There is a Swahili saying that’s similar saying to this Maragoli proverb. It goes, ng’ombe ya maskini haizai mapacha. But I find the Lulogooli version, Imburi yu mudaka yivura amalongo dave, more pungent. Simply because twinning in goats is naturally a more probable occurrence than in cattle.



Science has it that the incidence of twinning for cattle is a partly 1%. For goats, however, is 13 to 44 %. Therefore, to hold the expectation that your goat will twin when they bring forth kids is a reasonable one. But even with this high chance of twinning among goats (44 percent is almost a one in two chance) this Maragoli proverb cautions the poor man (mudaka) against being so optimistic when their doe gets pregnant.

But why is this so?

How Goats Offer A Path To Escaping The Poverty Trap

Thanks to the higher incidence of twinning in goats, I have witnessed my kith and kin grow wealth via a tried and tested route. It starts by rearing a few engohko (chicken, Lulogooli) and sell them during sigukuu (Christmas festivities, Lulogooli) .

They would then use the proceeds from sale of chicken to purchase two goat does. In the times of my grandfather, all that pertained growing a herd from the two goat does would be left to us, the boy child, as we herded the animals by the river bank.

Today,  I’ve seen my cousins scrape a few coins – proceeds from kurukisha kwa ndume. With the mating done with, all that’s left is a prayerful gamble.

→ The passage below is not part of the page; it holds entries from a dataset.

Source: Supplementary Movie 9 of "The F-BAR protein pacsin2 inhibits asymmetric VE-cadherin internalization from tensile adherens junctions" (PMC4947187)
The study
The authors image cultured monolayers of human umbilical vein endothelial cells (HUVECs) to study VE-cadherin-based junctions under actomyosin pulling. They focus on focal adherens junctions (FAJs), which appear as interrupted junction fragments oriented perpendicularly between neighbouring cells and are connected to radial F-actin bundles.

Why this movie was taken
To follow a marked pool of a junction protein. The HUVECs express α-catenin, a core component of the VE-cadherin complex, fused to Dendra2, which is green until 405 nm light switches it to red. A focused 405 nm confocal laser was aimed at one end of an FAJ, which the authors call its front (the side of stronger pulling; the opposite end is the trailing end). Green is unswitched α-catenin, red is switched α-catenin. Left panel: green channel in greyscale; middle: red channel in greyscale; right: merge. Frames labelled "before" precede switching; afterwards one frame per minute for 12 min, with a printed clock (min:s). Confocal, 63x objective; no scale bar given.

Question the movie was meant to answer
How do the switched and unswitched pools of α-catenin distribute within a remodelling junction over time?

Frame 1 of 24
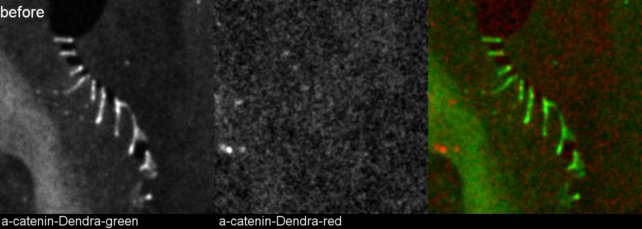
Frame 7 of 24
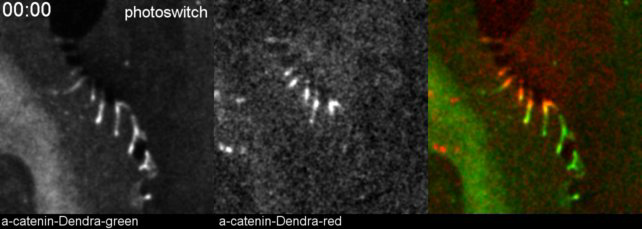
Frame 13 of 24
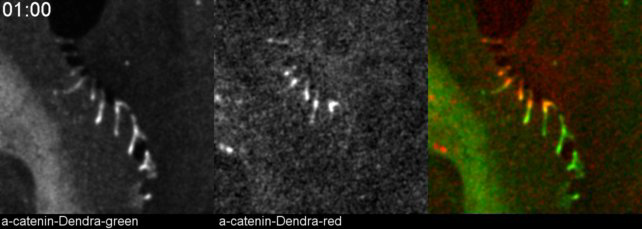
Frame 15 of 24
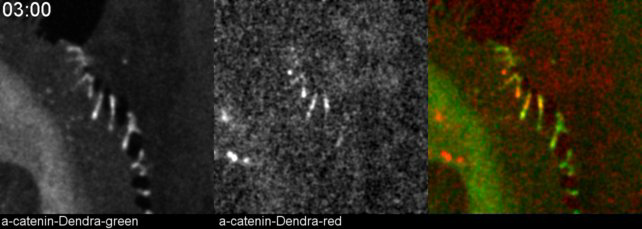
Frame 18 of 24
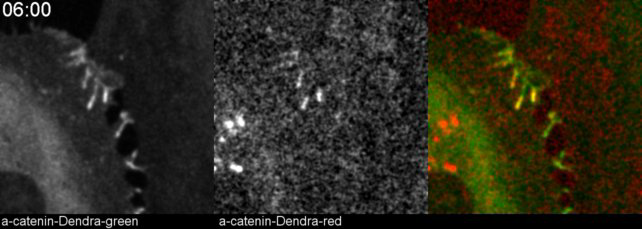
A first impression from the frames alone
The first labelled minute may be shorter than a minute, so early retention of α-catenin may be overstated. Between the frames printed 00:00 and 01:00 the FAJs, hook-shaped link, gaps, diffuse depleted strip and vesicle-like spots barely change. By 02:00 the hook has gone, spaces have narrowed and the FAJs have shifted. The switched channel is also smoother in frames 1, 7 and 13 and visibly noisier from frame 14. Inference: the first images may belong to a separate switching acquisition, with 01:00 taken soon after 00:00. That would also explain why a narrow diffuse strip persisted without needing a slow membrane-bound pool. A real pause before remodelling remains possible. This weakens the earlier notes' reading that retention for a full minute was shown.

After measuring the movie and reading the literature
The movie's first minute probably lasted only seconds
In this one movie of a tagged cell-junction protein, the pictures stamped 00:00 and 01:00 were very probably taken only seconds apart, so the protein's apparent lack of movement in the first minute looks like a labelling problem and not biology.

The movie follows alpha-catenin switched from green to red at the front of focal adherens junctions (FAJs) pulled between two endothelial cells. No raw timestamps are available, so what follows is inference from one movie and one interval.

The first reader noticed that almost nothing changes between the frames stamped 00:00 and 01:00. That is seen. The two are independent exposures, yet unswitched junctions correlate at 0.98, against 0.43-0.68 in 11 of 11 later one-minute steps. Five of five landmarks, one of them in the neighbouring cell, move at most 0.11 of their usual step; later steps are all above half of it (30 of 30). Vesicles stay still, then jump. The step from "before" to 00:00 is nearly as still.

Movement could have paused, so exchange is a second clock. Green alpha-catenin recovered 12 +/- 2.5% in seven switched patches. The paper's curves reach about 35-60% at a minute. In Movie 10 the two bleached sites pass 15% in the first 1.6 s and reach 68% and 41% at 60 s. Both clocks favour seconds over a minute.

Some measurements pull the other way. In Movie 11, 5 of 64 one-minute pairs are nearly still after noise subtraction; none are in Movies 5 and 7. One of seven patches recovered 26%. The diffuse depleted strip is still incompletely refilled at 02:00, so the first reader's further step, that no slow pool is needed, is not secured. The noise argument also fails as evidence: red noise steps at 02:00 and again at 06:00, while green does not.

The simplest account, untested, is a short switching run with the Leica FRAP module joined to a one-minute series and numbered as if uniform. I put a first interval well under a minute at 90%, and this particular cause at 70%. A real pause remains possible.

Consequences are modest. 00:00-01:00 should not be cited as a minute of retention, and if the account is right, later stamps in this movie run a little under a minute ahead of time since switching. The order of events, front first and trailing end later, is untouched. Fig 6a's graph starts at 1 min; whether its five experiments share the problem is unknown. Neither the text, Fig 6 nor the supplement mentions it, and I found no published comment. This is a likely labelling artefact, worth a caution and no more.

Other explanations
Real pause of remodelling, with or without light-induced arrest (about 0.09): for it, quiet minutes exist in 1 of 3 control movies (5 of 64 pairs). Against it, landmarks in both cells and outside the switched area stop together (5 of 5), and a pause should not cut exchange to 12%. Not formally excluded.
Duplicated frame: rejected; noise is independent and pixels differ.
Stage-drift correction hiding motion: rejected; objects that later move in opposite directions are all still.
Ordinary slow stretch of this movie: rejected within the movie, 0 of 11 later steps come near.
Changed detector settings at 02:00: undecided; red noise steps twice, green does not, skewness shows no clear change, so display scaling is equally possible.

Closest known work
Nearest: PMC4947187 (source, passages and Fig 6 opened). Same data and the FRAP curves used as clock; it states a uniform one-minute interval. Left as new: only the timing caveat for one interval of one movie.
PMC8110786 (opened by word search): follow-up on PACSIN2, no match for Dendra, photoswitch, photoconver or FRAP.
PMC13686540 (passages opened): says missing timestamps limit reuse of published image data; same general problem, other data.
No comment on this movie's clock found in title and abstract searches.

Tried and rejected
Earlier draft said 4 of 4 control movies lacked a frozen first interval; only 3 were suitable and this is corrected. Earlier Movie 10 times included repeated still frames (frames 7-16 all copies); redone in a check. Red loss of 22% was partly mask selection. Gap-area measure was distorted by the depletion strip and dropped. Red noise was not used as evidence. Raw correlation at 60 s in Movie 10 is 0.84-0.86 and in the 30 s movies averages 0.74-0.85, so slow cells can look similar over a minute; the within-movie comparison carries the weight. Checks stopped on code errors.

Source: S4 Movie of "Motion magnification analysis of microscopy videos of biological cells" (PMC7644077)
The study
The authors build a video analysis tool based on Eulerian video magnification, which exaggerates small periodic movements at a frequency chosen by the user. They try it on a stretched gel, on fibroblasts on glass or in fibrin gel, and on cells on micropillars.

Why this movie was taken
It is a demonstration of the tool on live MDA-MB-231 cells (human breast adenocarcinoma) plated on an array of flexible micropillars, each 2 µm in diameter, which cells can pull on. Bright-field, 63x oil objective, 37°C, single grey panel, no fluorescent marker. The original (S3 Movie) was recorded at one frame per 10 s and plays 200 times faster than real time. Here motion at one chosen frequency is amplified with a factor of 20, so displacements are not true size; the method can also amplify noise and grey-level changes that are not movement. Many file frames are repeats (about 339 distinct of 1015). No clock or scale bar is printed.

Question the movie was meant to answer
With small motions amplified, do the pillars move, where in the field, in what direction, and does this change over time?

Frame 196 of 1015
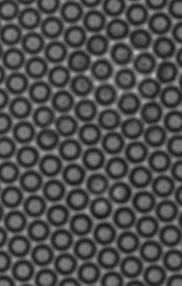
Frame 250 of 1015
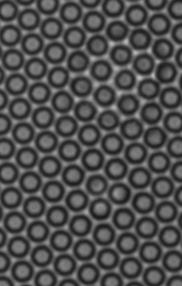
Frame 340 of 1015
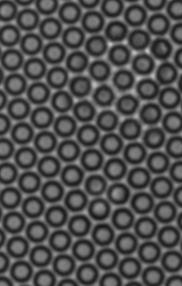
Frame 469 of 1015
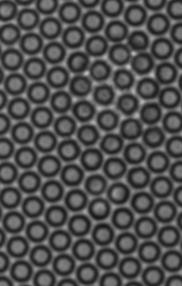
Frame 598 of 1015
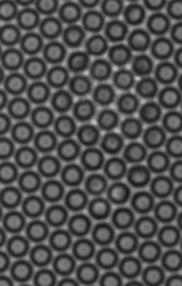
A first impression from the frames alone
Brief, near-simultaneous engagement of many scattered distant posts. Seen: at frames 406 to 435 several separate tops well outside the ring are shaded (left flank, lower left, lower right, upper-left corner), and most are clear by frame 464. Notes: those below and beside the cell lean inward by about 0.15 µm and recover, while two in the upper-left corner lean away. The far-right border is letting go in the same stretch. Inference: the cell may send out or load several thin processes together when one margin detaches, or a second cell may be probing the field. Simultaneous engagement at separate sites suggests a shared trigger rather than independent chance contacts, but it is a single episode.

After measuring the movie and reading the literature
One probing fan, not many scattered contacts
In one cell, the scattered posts that briefly bend below it are most likely the rim of one sheet-like extension that creeps out over about two and a half minutes and then lets go, while the posts bending in the upper-left corner look like the work of a separate neighbour.

A breast cancer cell sits on flexible posts. In the amplified movie, posts well outside it darken and bend around frames 406-464, then recover. The first reader saw scattered, near-simultaneous contacts and suspected a shared trigger.

What could not be tested comes first: there is no membrane marker, no second cell, and only one case from which to judge cause. The test for outward order was not significant (p=0.10).

The bending is real. It is in the unamplified parent movie, where corner posts move about 1.5 pixels against blank-post noise of 0.02. Blank posts stay still while brightness flickers, and 32 of 87 tracked posts never move. The amplified movie runs 28 file frames, about 93 s, behind its parent, so its times must be shifted.

Engagement is not simultaneous: nine of nine lower posts start over a span of 160 s. Difference images show a patch growing down from the cell margin, including posts between the conspicuous ones, and the two corner posts lean toward each other. I infer one sheet-like extension with a loaded rim. Two separate arms remain possible: when the same corners were pulled again about 400 s later, two posts between them stayed still.

Release looked tighter. Five of nine lower posts lost half their load within 33 s, and a top margin post let go in the same stretch. But this is one of two episodes: in the second, the corners released more than 200 s apart. A neighbouring top post stayed shaded throughout, and the supporting p value of 0.014 pooled the two top posts after looking. I do not claim cell-wide unloading.

The upper-left posts lean upward, away from this cell, are not joined to the fan, and are active at other times. Their coincidence with the lower release is within chance (p=0.12). A neighbouring cell is the simplest source, though its body is out of view.

A detachment trigger is untested. Two right-border posts recovered just before the first lower onset, while the top post released as the fan collapsed.

The source paper already reports bursts, pillar populations changing as the cell extends, waves between top and bottom, and collective pulling. Exploratory protrusion-retraction cycles are well known. What is left is a post-by-post timing of one such cycle, and a warning about the time offset of the amplified movie. The figures of this experiment, S7 and S8, could not be displayed; only their text was read.

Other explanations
1. Two or more separate arms or thin processes: about 25%. For: the largest pulls are at two corners, and in episode 2 the posts between them did not move. Against: intermediate posts change in episode 1.
2. One shared trigger for all sites including upper-left: about 5%. Against: onsets spread over 160 s; upper-left and lower release coincidence p=0.12.
3. Margin detachment triggers outgrowth: about 15%, untested as a cause. For: (162,48) and (154,138) leave the shaded state at S3 about 349-353, just before first lower onset 359. Against: the top post releases about 421, with the collapse; I found no matching detachment test for episode 2.
4. Second cell for the lower posts: about 5%; the patch grows from this cell.
5. Focus, illumination or amplification artefact: under 2% for existence, but S4 times and sizes are distorted.
6. Chance overlap of upper-left with lower field: likely; p=0.12 and upper-left posts are moving 23% of the time.

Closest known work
Nearest: PMC7644077 (source, opened). Same cell; already describes bursts, pillars changing as the cell extends, waves and collective pulling. Left as new: post-by-post timing of one extension and the S4 time offset.
PMC10724141 (opened, passages): A431 cells make spontaneous exploratory protrusion-retraction cycles coupled to Rac then Rho. Same type of behaviour; different cell, no pillar readout.
PMC8942371 (opened, passages): protrusion-retraction cycles as probing, with Rac1 change preceding traction change. Same type; labelled sensors, no pillars.
PMC7380942: abstract only; Rho/Rac waves coordinating front and rear.
Searches did not surface the Wolfenson and Feld pillar papers the source cites, so those nearest pillar studies were not read.

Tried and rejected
Near-simultaneous engagement: rejected, 9 of 9 lower onsets spread over 160 s. Single episode: rejected for the two lower corners. Illumination, drift or focus: rejected by blank posts. Shared trigger with upper-left: not supported (p=0.12). Synchronous release as a general rule: rejected, 1 of 2 episodes. Outward order: not significant (p=0.10). The top group in the p=0.014 test pooled (116,30) with (139,39), which did not let go then, so that value is weak. A fixed shading threshold from blank posts was spoiled by one badly fitted post. A first tracking script returned nothing and was rewritten.

Given that the Maragoli aren’t famed for their herdsmen skills, prayer is indeed needed. This is because the weather in deep Maragoli land isn’t particularly favorable to rearing goats. Therefore a lot of beseeching Nyasaye is needed so as to get through intractable deaths of goat kids at birth and during infancy.

From Goats To Cattle

Some, mostly the ones with a healthy chicken stock, survive the deaths and are able to raise the mandatory three goats minimum needed for the next step. With three grown goats, depending on the time of the year, it is easy to raise circa Ksh. 12000- 18000.  The equivalent of 100 to 200 dollars. Enough money to purchase a good ekelori (heifer, Lulogooli).

Most however never get to owning a heifer. This is because they soon run out of chicken – essentially seed capital to enable them to try out this dance year in and out. Their fate is alike Arsene Wenger’s Arsenal. A draining story of flash on the pan hope that is followed by long periods of bust and the ever shifting mirage of “next time”. After several cycles of hope and burn, most villagers seeking to escape poverty have only a solitary imburi to show for their efforts.  

Often it will be a doe that doesn’t ‘catch’ pregnancy. Morever, their wealth will have been reduced to a feeble stock of chicken that get wiped out with every cycle of perennial bird disease epidemics that today sweep ever so often through Mulogoli’s land.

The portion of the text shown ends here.